→ **About this exercise**
Whenever a line of the listing contains the string "well", return that line.

→ **Records provided**
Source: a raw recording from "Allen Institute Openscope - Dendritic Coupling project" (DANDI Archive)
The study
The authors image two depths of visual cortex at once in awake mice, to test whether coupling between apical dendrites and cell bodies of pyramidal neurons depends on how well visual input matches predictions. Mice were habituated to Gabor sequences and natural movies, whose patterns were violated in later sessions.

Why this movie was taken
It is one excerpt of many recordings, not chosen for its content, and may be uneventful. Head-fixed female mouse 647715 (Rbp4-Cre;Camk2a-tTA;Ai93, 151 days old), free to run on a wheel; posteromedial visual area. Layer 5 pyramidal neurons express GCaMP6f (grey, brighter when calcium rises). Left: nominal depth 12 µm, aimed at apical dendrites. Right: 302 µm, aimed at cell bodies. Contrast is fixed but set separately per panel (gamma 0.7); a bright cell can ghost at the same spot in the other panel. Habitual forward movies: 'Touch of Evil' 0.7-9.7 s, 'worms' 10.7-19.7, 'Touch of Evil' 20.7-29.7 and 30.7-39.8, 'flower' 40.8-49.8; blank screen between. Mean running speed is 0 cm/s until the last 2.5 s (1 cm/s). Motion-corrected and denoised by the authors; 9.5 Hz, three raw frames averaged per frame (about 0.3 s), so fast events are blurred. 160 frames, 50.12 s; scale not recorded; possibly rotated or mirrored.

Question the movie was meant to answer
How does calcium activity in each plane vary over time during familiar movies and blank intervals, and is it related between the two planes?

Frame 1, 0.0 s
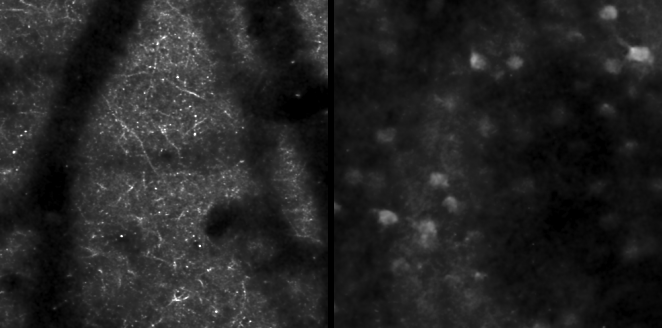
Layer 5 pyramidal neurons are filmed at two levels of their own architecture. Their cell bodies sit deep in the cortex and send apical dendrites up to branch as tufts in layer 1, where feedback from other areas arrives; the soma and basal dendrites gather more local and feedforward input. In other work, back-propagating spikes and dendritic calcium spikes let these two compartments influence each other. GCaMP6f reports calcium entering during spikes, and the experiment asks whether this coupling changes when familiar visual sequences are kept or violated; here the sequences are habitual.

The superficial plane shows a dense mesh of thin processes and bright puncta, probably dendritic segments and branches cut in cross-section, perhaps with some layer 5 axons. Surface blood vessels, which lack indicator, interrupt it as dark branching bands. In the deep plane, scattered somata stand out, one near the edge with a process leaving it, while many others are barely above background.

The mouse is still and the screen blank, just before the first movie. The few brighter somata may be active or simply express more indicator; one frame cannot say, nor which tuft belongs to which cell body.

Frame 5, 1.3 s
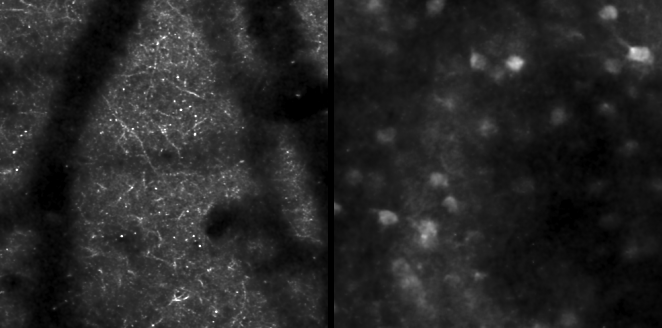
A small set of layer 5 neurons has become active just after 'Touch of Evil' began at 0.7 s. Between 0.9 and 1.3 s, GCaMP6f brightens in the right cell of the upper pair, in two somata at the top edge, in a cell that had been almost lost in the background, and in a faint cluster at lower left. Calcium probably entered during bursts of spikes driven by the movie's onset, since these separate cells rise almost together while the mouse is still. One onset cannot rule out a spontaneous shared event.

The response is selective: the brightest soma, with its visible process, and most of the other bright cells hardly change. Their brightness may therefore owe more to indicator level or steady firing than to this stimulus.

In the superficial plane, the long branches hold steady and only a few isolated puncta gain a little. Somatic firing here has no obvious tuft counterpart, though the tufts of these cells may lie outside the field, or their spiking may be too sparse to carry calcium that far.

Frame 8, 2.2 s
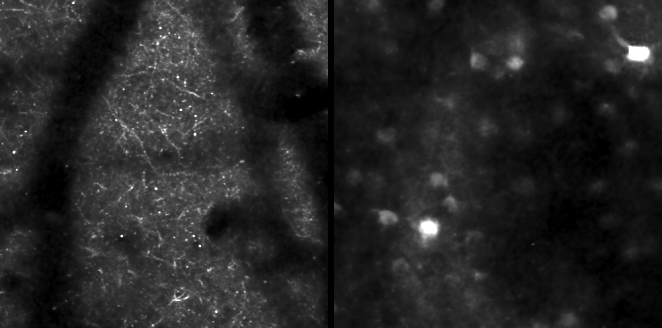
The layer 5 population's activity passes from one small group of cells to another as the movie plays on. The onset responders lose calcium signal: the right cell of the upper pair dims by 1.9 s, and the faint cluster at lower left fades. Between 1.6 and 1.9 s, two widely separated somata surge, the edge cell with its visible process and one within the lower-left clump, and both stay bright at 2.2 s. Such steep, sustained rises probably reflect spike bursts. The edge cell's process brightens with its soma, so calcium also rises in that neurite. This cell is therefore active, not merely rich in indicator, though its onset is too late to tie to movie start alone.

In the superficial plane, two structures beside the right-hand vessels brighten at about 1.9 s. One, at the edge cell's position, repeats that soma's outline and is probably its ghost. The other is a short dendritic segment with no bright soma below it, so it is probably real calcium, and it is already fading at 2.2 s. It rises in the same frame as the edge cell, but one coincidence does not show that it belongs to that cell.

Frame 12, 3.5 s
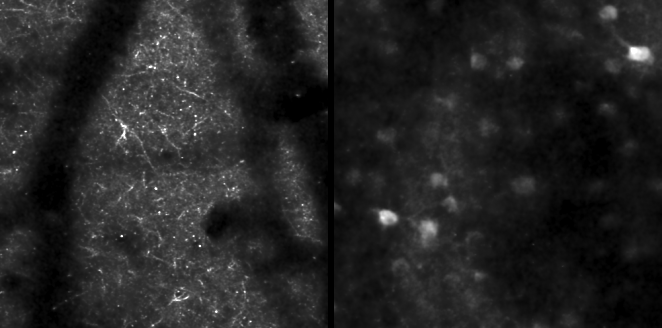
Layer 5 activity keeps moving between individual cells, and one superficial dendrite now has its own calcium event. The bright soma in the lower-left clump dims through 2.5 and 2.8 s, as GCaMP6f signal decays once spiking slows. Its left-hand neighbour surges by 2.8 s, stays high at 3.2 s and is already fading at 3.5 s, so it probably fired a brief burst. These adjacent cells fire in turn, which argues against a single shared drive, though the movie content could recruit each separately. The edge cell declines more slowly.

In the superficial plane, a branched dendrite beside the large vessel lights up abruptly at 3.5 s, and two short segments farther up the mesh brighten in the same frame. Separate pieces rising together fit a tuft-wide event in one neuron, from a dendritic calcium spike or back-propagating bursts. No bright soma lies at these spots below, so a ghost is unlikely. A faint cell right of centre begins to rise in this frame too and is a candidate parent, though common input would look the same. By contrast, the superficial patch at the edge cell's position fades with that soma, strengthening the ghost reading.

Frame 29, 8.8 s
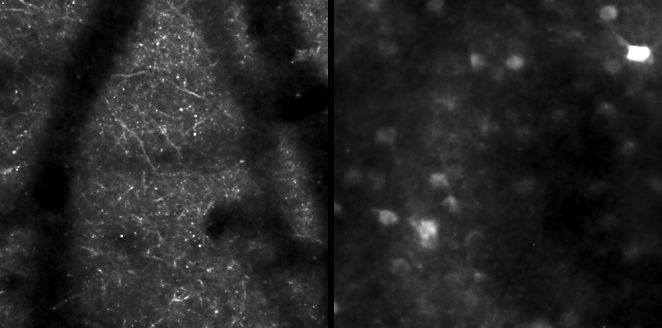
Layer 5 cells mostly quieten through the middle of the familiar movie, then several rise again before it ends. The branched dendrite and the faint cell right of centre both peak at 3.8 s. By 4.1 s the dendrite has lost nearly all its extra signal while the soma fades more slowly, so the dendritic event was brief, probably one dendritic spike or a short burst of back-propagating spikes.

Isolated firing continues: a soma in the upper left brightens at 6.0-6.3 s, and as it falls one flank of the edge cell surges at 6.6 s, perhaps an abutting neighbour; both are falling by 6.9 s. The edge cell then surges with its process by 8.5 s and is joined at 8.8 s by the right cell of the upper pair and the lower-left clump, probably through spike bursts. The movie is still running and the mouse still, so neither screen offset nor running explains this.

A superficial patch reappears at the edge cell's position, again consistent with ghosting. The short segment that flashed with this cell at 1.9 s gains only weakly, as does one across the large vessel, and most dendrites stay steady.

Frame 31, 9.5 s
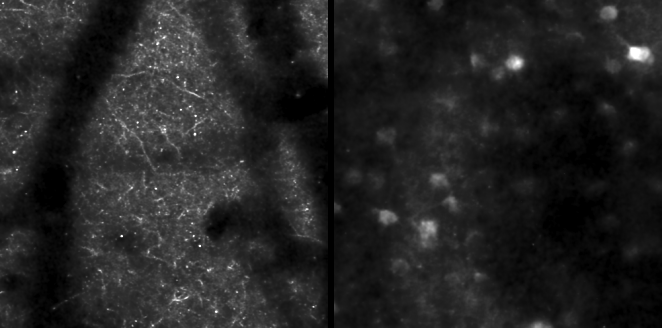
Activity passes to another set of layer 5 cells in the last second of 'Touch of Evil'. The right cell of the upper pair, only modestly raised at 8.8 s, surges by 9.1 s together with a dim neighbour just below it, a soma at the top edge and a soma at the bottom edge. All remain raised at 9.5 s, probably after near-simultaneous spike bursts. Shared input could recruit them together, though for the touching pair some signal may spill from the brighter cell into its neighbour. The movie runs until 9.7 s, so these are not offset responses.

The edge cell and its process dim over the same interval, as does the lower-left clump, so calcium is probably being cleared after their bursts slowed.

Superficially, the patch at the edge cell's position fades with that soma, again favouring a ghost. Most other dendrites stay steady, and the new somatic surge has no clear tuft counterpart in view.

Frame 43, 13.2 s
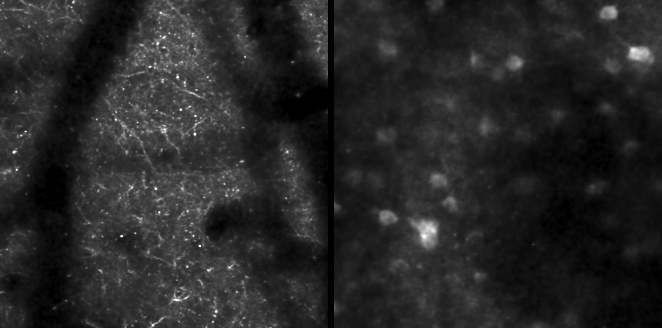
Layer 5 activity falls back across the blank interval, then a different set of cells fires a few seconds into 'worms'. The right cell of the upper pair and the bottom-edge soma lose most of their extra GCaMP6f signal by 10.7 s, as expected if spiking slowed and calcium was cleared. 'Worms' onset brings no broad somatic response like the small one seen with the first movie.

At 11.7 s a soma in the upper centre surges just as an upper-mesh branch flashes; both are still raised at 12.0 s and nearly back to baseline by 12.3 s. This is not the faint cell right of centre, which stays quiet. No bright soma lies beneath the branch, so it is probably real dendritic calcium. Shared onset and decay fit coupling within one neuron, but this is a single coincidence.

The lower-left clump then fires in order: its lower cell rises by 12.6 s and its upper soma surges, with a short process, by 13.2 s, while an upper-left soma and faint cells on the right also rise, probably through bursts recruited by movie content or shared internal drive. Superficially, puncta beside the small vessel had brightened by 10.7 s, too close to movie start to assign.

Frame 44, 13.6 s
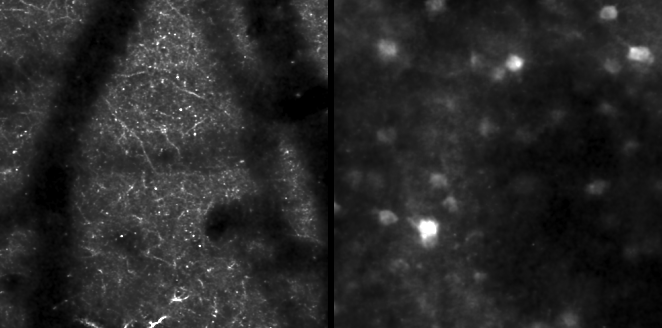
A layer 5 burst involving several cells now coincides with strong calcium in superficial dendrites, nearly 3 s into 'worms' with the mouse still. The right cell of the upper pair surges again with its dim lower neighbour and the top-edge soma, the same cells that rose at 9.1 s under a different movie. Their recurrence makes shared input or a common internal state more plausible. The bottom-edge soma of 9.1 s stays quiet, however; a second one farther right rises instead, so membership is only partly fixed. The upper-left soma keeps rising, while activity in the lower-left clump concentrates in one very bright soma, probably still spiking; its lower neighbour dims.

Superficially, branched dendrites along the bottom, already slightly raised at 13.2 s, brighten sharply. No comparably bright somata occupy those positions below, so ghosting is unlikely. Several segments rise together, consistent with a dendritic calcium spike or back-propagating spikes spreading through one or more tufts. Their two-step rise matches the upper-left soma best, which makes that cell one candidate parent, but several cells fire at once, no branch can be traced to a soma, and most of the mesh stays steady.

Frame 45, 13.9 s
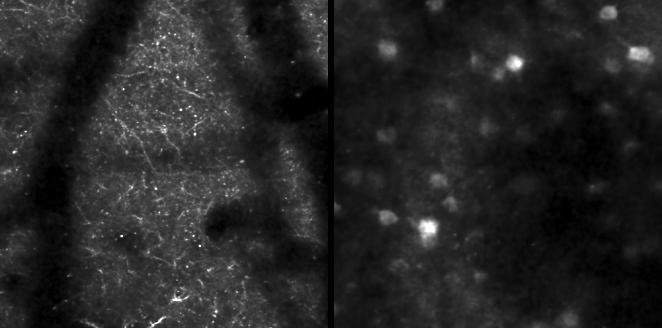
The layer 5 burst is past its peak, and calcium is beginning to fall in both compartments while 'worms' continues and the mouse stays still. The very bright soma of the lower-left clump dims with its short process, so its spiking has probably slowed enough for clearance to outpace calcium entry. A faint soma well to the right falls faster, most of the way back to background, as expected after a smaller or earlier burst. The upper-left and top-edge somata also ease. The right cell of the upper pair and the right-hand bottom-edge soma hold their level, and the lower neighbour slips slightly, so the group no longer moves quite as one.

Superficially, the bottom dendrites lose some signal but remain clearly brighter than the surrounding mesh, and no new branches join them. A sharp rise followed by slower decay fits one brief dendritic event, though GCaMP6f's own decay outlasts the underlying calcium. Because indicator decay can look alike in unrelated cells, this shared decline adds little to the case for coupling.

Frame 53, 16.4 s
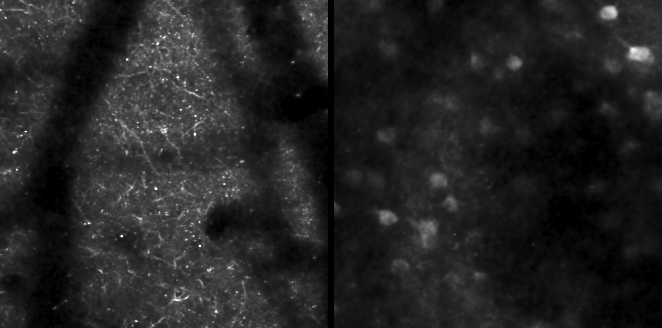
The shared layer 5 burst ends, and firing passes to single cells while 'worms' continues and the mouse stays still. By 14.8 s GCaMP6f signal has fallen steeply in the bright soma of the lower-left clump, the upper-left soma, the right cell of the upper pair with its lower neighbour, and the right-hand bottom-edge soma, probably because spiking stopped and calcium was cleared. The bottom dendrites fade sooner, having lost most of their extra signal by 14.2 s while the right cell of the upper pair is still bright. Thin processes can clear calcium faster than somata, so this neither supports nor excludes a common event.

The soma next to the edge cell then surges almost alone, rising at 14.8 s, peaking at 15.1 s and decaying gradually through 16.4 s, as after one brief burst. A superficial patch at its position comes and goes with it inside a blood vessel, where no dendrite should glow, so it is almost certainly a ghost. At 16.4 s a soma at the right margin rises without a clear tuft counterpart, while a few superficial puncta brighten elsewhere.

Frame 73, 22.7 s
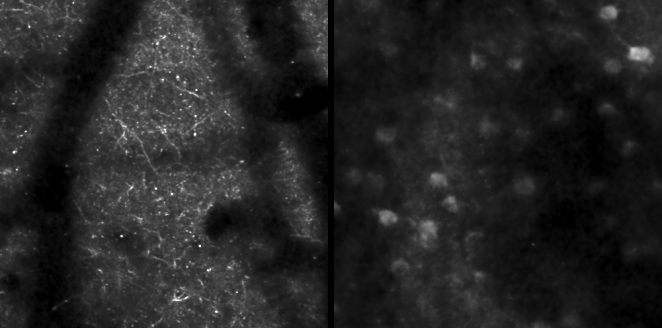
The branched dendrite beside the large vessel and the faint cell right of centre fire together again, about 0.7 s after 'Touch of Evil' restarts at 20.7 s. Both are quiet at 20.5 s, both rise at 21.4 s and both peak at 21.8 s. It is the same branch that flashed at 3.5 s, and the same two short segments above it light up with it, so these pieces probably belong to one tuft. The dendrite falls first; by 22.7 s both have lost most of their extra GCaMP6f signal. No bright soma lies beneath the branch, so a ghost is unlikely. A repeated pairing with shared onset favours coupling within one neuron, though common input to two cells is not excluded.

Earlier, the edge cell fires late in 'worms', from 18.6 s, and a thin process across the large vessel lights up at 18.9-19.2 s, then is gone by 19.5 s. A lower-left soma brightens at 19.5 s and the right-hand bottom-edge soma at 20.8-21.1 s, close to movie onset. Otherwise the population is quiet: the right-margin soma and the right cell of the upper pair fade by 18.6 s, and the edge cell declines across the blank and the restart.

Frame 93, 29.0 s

→ **Written solution**
The authors image two depths of visual cortex at once in awake mice, to test whether coupling between apical dendrites and cell bodies of pyramidal neurons depends on how well visual input matches predictions. Mice were habituated to Gabor sequences and natural movies, whose patterns were violated in later sessions.
The layer 5 burst is past its peak, and calcium is beginning to fall in both compartments while 'worms' continues and the mouse stays still. The very bright soma of the lower-left clump dims with its short process, so its spiking has probably slowed enough for clearance to outpace calcium entry. A faint soma well to the right falls faster, most of the way back to background, as expected after a smaller or earlier burst. The upper-left and top-edge somata also ease. The right cell of the upper pair and the right-hand bottom-edge soma hold their level, and the lower neighbour slips slightly, so the group no longer moves quite as one.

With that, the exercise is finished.